### RECORDS FOR THE TASK ###
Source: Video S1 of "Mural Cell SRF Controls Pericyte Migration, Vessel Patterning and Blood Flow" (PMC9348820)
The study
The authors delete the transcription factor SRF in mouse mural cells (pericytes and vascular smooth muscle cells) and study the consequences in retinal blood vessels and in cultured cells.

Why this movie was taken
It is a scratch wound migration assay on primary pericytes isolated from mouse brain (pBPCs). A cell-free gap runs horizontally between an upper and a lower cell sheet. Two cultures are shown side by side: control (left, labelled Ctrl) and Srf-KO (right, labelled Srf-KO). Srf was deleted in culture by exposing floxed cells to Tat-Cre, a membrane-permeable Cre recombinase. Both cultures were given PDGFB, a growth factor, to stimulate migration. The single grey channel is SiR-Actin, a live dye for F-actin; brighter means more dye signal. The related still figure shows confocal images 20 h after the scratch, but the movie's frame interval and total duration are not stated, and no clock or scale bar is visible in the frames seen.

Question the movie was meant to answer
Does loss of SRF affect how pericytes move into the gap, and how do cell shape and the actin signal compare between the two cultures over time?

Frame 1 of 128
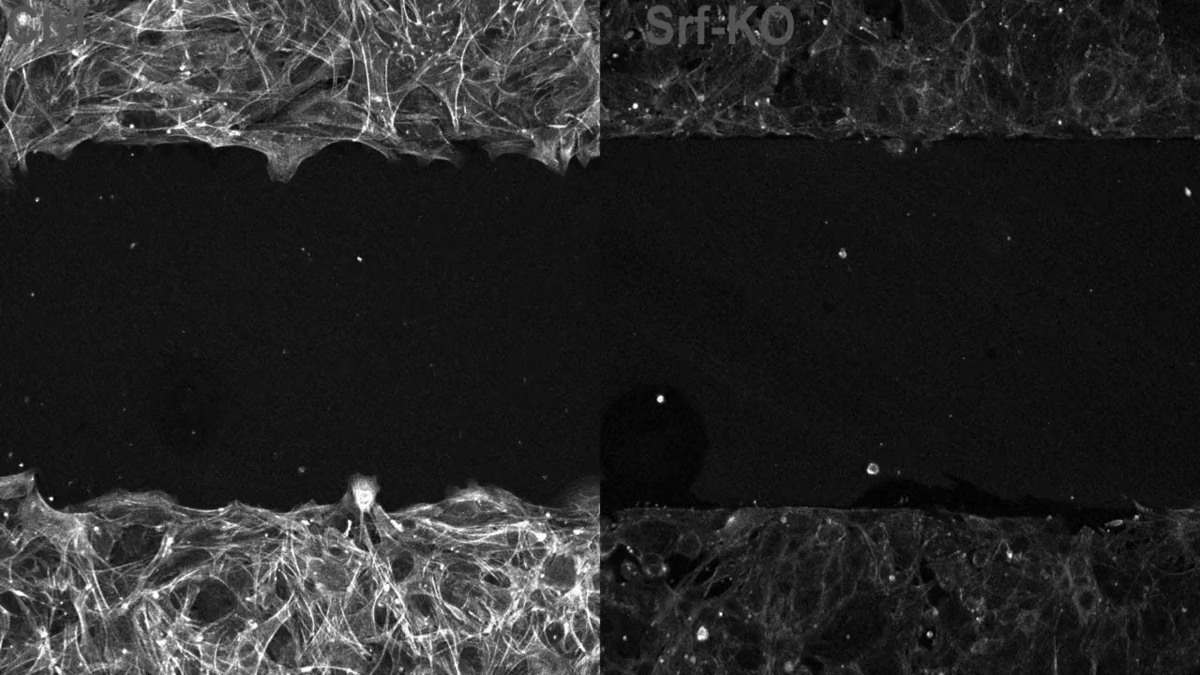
Pericytes, the contractile cells that wrap capillaries, are recruited to growing vessels in vivo by endothelial PDGFB acting on PDGFRβ. Here PDGFB in the medium stimulates brain pericytes to migrate into a cell-free gap. To crawl, a cell pushes out its front by actin polymerisation, grips the substrate through adhesions, and pulls its body forward with actomyosin. SRF helps supply that machinery: in other cells, when free actin monomer falls, its cofactors MRTF-A/B enter the nucleus and SRF switches on actin and contractile and adhesion genes. The movie asks whether pericytes lacking SRF can still invade.

The gap is open in both cultures, but the actin already differs. Control pericytes are packed with thick, crisscrossing SiR-Actin bundles, probably contractile stress fibres. Their border is scalloped, with broad triangular protrusions separated by concave arcs, as expected if tension pulls the free edge taut between adhesions, so some cells have probably begun to advance. Srf-KO pericytes form a sheet too, but with weak signal, fine sparse fibres and a nearly straight edge with few protrusions. This fits reduced F-actin after SRF loss, although dye uptake could contribute. One frame cannot show whether they move more slowly.

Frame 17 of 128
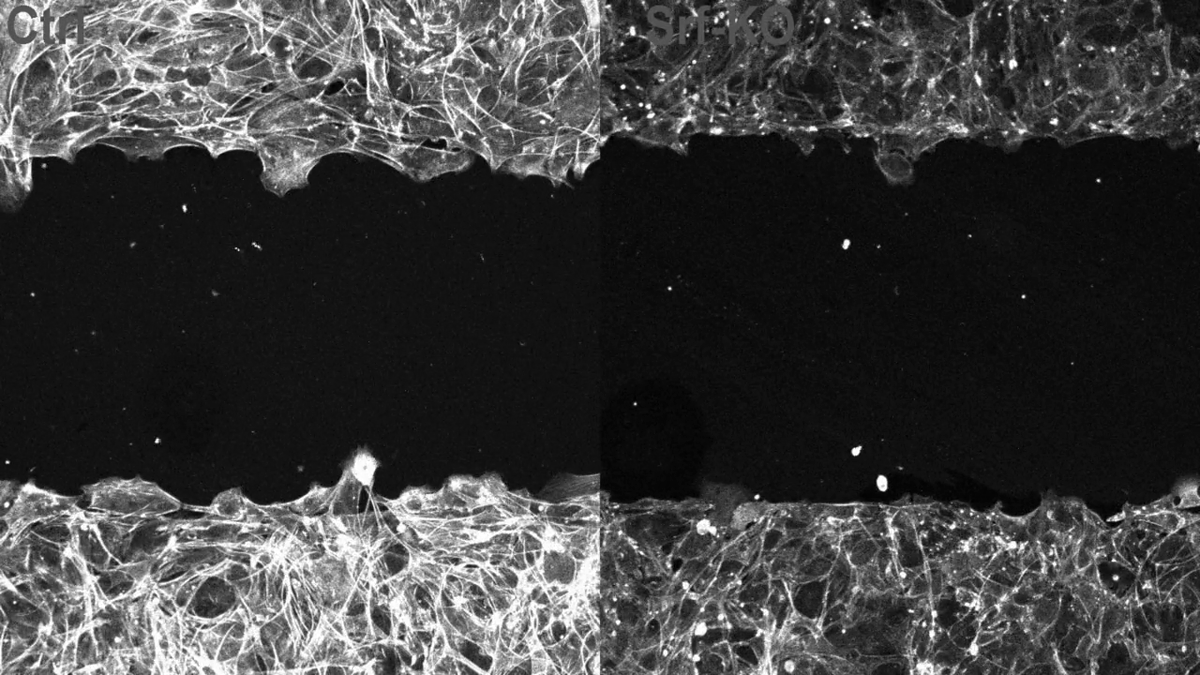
Both pericyte sheets have begun to invade at about the same pace: each gap narrows by only a few percent of its starting width. Control cells extend as a broad front: several neighbours along each margin push out short, blunt lobes while thick bundles persist just behind them, many running along the edge. One compact, actin-rich cell on the lower margin edges forward while strands behind it stay stretched to the sheet, suggesting that adhesion and tension hold it back.

Srf-KO pericytes can protrude too: one rounded lobe grows steadily from the upper margin, and smaller bumps now break up the once-straight edge. Its early straightness therefore did not mean they could not extend a front.

SiR-Actin signal rises throughout both sheets, far from the wound as well, so progressive dye loading, as seen with this dye in other living tissue [PMC8303455], is more likely than a wound response. The rise is proportionally much steeper in Srf-KO, so part of the extreme difference at the start was probably slower labelling, although PDGFB-driven actin assembly could add. Srf-KO cells still carry only about half the control signal, with fine fibres and increasingly conspicuous bright puncta, possibly actin clumps, dye-filled vesicles or dying-cell fragments.

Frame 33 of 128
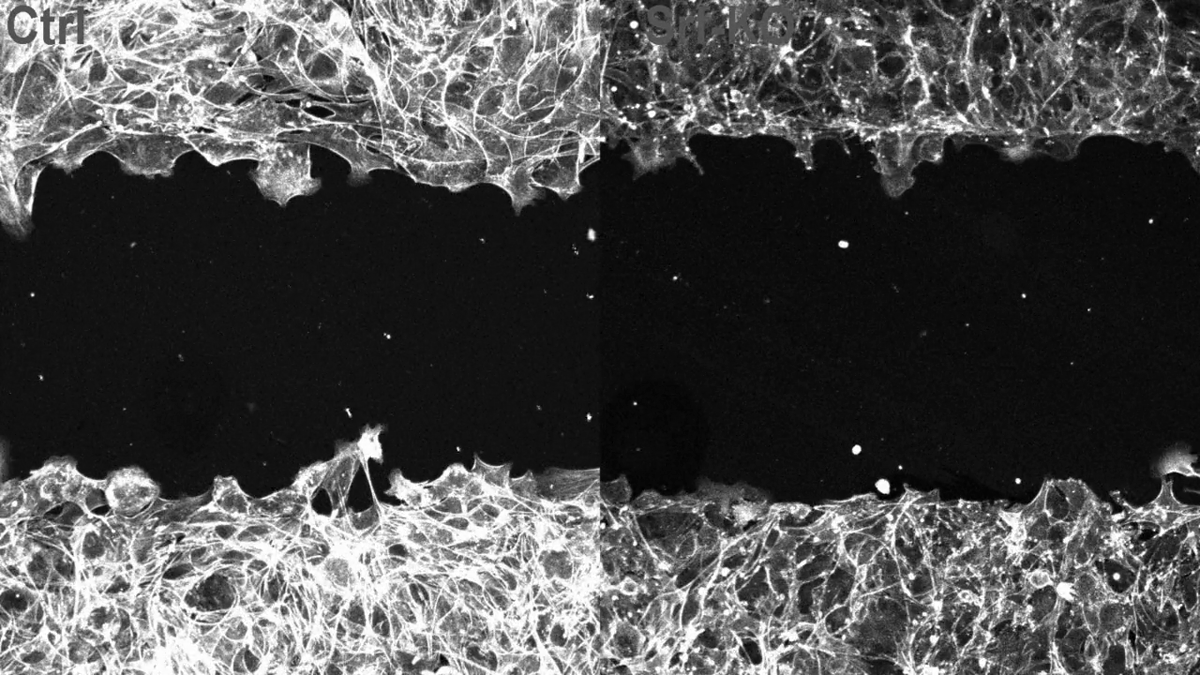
Control pericytes are now pulling loose from their neighbours as well as pushing forward. One cell lying flat along the lower margin loses its hold at one end, shortens by about a third within roughly four frames, then goes on gathering into a compact body with a bright actin rim, leaving fine strands where the end had been. Release of a tense, anchored cell fits the first retraction and supports the idea of tension along the edge; the slower gathering looks more like active contraction than elastic recoil. The leading cell creeps forward with neighbours alongside; holes open behind it, crossed by taut actin-rich strands, so rear attachments probably still limit its advance. Along the upper margin, broad lobes lengthen modestly.

Srf-KO pericytes also become more active: the upper lobe extends and sharpens, several notches and pointed projections appear, and a lower-margin cell reaches out on a narrow stalk. They can therefore still protrude and stretch. Control leads only slightly, closing about 9% of its starting gap in this interval against about 6% in Srf-KO, and roughly half of the Srf-KO front is still near its starting line.

SiR-Actin still brightens in both sheets. Several bright clumps over the Srf-KO cells come and go, so these at least are probably loose debris rather than actin structures.

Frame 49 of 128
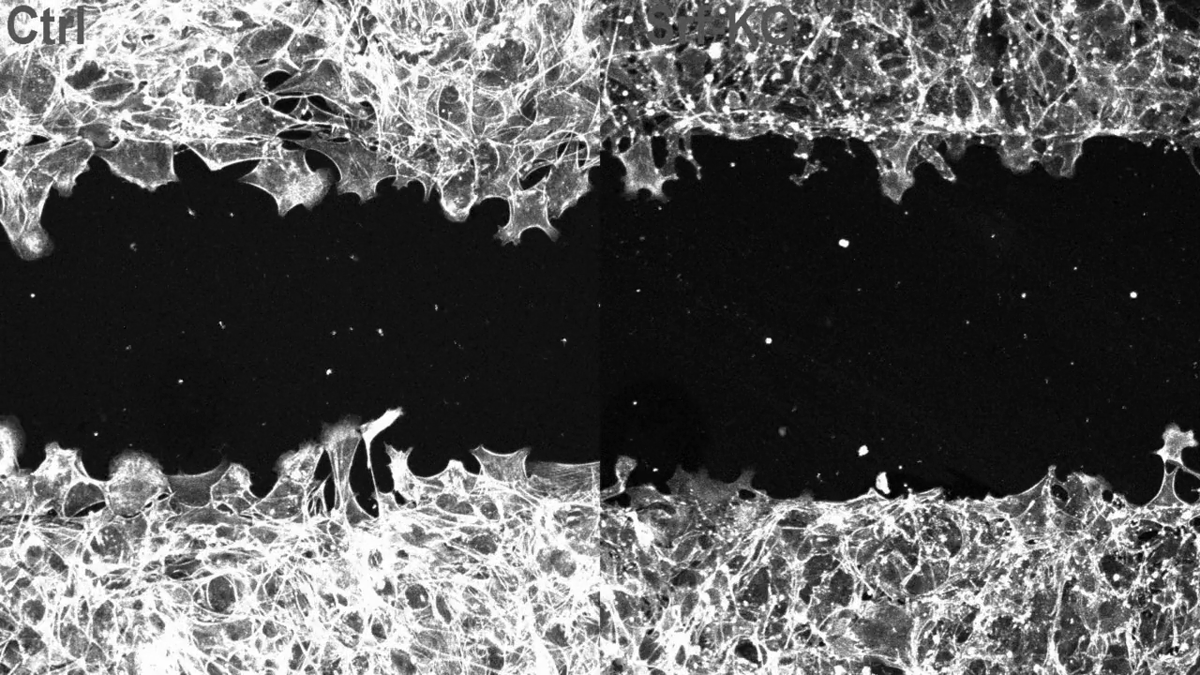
Control pericytes are shifting from stretching the margin to advancing as partly separate cells, and their lead is becoming clear: they close about 11% of their starting gap in this interval, against about 4% in Srf-KO. Along the upper edge, lobes lengthen into angular cells with concave sides, still anchored to the sheet, while gaps persist among cells behind them. On the lower edge, the rounded, bright-rimmed cell that contracted earlier spreads again behind a soft fringe, so its contraction was reversible. The lead cell draws out into a bright, narrow body on a thin tether, and its neighbour follows with a broad front, probably a lamellipodium driven by branched actin.

The Srf-KO front has slowed. Its upper lobe has nearly stalled, and nearby cells make thin, beaded projections, one of which loses its visible actin link to its base and is left as a separate piece. Yet another upper-edge cell keeps lengthening, and the stalked lower cell climbs farther and spreads into a star shape, so individual cells can advance without SRF, assuming they were fully deleted. Too little actomyosin or adhesion machinery could make such advances rarer, but this movie cannot separate those causes.

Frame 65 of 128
###
> _PROBLEM TO SOLVE_:
The answer is a bare number: how many lines of the records contain the string "study"?

> _RESPONSE BOX_:
2